__Task requirements__.
Starting at the line with "The Kupffer cell bodies" and going on through the line with "The cell bends", reproduce each line in the records below exactly and nothing more.

Segment Start: Dataset records

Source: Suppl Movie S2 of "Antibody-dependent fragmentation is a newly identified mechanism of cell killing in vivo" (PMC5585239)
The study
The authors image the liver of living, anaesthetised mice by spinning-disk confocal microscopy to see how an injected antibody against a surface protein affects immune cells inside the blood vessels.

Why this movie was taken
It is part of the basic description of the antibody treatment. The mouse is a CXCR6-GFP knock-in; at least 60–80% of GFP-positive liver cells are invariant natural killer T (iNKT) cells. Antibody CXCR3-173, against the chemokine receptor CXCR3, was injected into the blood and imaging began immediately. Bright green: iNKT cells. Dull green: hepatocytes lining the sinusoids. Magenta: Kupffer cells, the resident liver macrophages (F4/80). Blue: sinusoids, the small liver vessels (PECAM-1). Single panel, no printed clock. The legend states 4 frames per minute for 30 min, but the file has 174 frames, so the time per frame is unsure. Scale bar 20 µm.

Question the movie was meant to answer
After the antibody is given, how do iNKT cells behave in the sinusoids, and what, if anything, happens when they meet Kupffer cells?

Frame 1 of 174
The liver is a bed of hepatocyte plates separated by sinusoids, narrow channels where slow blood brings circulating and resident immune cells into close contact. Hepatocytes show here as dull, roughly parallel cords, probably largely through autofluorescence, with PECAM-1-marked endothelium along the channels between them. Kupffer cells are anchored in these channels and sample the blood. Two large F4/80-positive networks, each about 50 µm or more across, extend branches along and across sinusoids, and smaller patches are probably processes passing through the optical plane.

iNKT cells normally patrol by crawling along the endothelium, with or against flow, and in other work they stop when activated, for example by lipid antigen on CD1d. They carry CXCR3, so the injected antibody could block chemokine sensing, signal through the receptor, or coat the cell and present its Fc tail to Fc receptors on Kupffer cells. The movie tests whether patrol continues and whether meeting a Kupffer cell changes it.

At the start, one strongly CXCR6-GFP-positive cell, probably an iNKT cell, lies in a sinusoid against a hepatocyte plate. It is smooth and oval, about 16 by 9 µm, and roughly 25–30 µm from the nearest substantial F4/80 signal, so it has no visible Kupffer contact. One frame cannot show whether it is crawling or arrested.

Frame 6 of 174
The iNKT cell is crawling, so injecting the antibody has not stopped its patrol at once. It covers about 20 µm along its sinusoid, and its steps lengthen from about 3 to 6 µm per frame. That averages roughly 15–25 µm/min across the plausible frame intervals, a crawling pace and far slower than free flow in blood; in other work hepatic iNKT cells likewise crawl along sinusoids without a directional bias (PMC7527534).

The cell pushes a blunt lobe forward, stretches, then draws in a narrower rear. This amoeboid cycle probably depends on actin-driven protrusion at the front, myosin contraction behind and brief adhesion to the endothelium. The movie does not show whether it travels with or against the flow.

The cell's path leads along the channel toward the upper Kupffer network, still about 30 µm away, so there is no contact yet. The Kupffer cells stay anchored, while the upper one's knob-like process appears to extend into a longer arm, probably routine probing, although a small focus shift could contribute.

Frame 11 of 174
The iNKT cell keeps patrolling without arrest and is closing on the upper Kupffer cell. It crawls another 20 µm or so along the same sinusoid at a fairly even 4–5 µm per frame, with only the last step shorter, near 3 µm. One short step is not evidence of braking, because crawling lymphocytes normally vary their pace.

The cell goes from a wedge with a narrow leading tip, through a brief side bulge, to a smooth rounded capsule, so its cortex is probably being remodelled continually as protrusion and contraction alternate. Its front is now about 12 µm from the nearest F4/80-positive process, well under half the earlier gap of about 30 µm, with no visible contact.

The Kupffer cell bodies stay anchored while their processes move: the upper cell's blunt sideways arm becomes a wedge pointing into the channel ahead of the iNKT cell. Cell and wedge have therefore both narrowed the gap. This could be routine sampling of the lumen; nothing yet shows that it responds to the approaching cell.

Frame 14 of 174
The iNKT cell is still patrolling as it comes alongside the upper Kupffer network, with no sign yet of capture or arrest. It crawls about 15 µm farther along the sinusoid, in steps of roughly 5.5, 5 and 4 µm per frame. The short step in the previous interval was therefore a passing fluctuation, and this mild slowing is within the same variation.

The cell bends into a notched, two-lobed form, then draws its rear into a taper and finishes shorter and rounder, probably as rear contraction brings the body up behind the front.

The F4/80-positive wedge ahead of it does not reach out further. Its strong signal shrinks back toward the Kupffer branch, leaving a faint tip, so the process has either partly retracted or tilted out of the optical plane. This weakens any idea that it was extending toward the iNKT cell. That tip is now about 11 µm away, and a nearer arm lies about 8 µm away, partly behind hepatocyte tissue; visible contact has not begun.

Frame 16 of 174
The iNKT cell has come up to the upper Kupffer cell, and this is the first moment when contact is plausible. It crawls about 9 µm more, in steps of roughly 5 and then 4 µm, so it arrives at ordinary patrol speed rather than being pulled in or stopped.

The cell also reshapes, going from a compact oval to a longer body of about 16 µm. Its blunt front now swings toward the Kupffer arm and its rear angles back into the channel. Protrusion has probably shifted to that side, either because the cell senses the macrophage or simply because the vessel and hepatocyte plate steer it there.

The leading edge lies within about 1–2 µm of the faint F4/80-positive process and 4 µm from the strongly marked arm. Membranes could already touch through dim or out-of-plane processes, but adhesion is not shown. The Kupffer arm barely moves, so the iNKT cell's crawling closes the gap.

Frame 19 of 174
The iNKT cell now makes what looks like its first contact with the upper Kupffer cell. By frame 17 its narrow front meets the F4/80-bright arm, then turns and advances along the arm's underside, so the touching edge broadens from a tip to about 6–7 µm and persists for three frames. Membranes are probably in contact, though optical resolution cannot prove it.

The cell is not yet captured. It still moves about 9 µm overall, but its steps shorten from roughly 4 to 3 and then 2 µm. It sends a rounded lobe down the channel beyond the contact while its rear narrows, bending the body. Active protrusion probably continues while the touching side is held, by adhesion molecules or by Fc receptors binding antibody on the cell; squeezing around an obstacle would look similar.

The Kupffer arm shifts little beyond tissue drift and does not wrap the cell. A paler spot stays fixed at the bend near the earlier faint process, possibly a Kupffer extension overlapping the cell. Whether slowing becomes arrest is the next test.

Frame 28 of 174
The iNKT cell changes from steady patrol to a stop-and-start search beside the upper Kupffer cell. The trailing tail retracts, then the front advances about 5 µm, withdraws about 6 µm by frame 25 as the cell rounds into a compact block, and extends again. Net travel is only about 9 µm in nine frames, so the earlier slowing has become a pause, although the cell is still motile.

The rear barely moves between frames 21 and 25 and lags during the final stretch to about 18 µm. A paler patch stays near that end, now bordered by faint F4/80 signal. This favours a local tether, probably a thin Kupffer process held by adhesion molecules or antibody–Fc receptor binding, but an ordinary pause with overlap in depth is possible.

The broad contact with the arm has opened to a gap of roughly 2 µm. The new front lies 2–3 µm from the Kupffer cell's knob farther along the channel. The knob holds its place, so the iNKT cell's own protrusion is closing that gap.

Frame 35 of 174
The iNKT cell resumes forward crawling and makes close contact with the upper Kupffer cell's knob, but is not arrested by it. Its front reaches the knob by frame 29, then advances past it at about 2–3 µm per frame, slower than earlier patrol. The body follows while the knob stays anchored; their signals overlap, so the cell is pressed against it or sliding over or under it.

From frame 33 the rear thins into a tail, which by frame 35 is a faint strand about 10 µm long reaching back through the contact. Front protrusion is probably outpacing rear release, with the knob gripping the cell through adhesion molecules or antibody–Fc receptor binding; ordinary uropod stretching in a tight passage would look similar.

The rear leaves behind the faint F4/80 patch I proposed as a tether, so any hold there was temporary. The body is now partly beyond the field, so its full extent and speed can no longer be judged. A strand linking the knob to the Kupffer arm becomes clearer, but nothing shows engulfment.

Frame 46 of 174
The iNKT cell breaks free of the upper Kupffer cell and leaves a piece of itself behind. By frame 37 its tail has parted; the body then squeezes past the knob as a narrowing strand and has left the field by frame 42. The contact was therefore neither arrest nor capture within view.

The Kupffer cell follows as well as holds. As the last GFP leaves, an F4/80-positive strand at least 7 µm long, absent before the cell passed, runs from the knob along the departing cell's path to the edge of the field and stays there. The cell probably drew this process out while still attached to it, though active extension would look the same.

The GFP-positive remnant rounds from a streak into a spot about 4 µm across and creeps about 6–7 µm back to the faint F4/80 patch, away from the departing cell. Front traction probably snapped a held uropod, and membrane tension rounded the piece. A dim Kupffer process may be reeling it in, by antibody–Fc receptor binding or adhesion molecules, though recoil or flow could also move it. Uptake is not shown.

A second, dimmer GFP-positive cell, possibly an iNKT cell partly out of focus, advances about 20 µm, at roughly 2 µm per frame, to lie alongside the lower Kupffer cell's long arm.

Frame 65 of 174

Segment End: Dataset records

__Worked solution__.
The Kupffer cell bodies stay anchored while their processes move: the upper cell's blunt sideways arm becomes a wedge pointing into the channel ahead of the iNKT cell. Cell and wedge have therefore both narrowed the gap. This could be routine sampling of the lumen; nothing yet shows that it responds to the approaching cell.

Frame 14 of 174
The iNKT cell is still patrolling as it comes alongside the upper Kupffer network, with no sign yet of capture or arrest. It crawls about 15 µm farther along the sinusoid, in steps of roughly 5.5, 5 and 4 µm per frame. The short step in the previous interval was therefore a passing fluctuation, and this mild slowing is within the same variation.

The cell bends into a notched, two-lobed form, then draws its rear into a taper and finishes shorter and rounder, probably as rear contraction brings the body up behind the front.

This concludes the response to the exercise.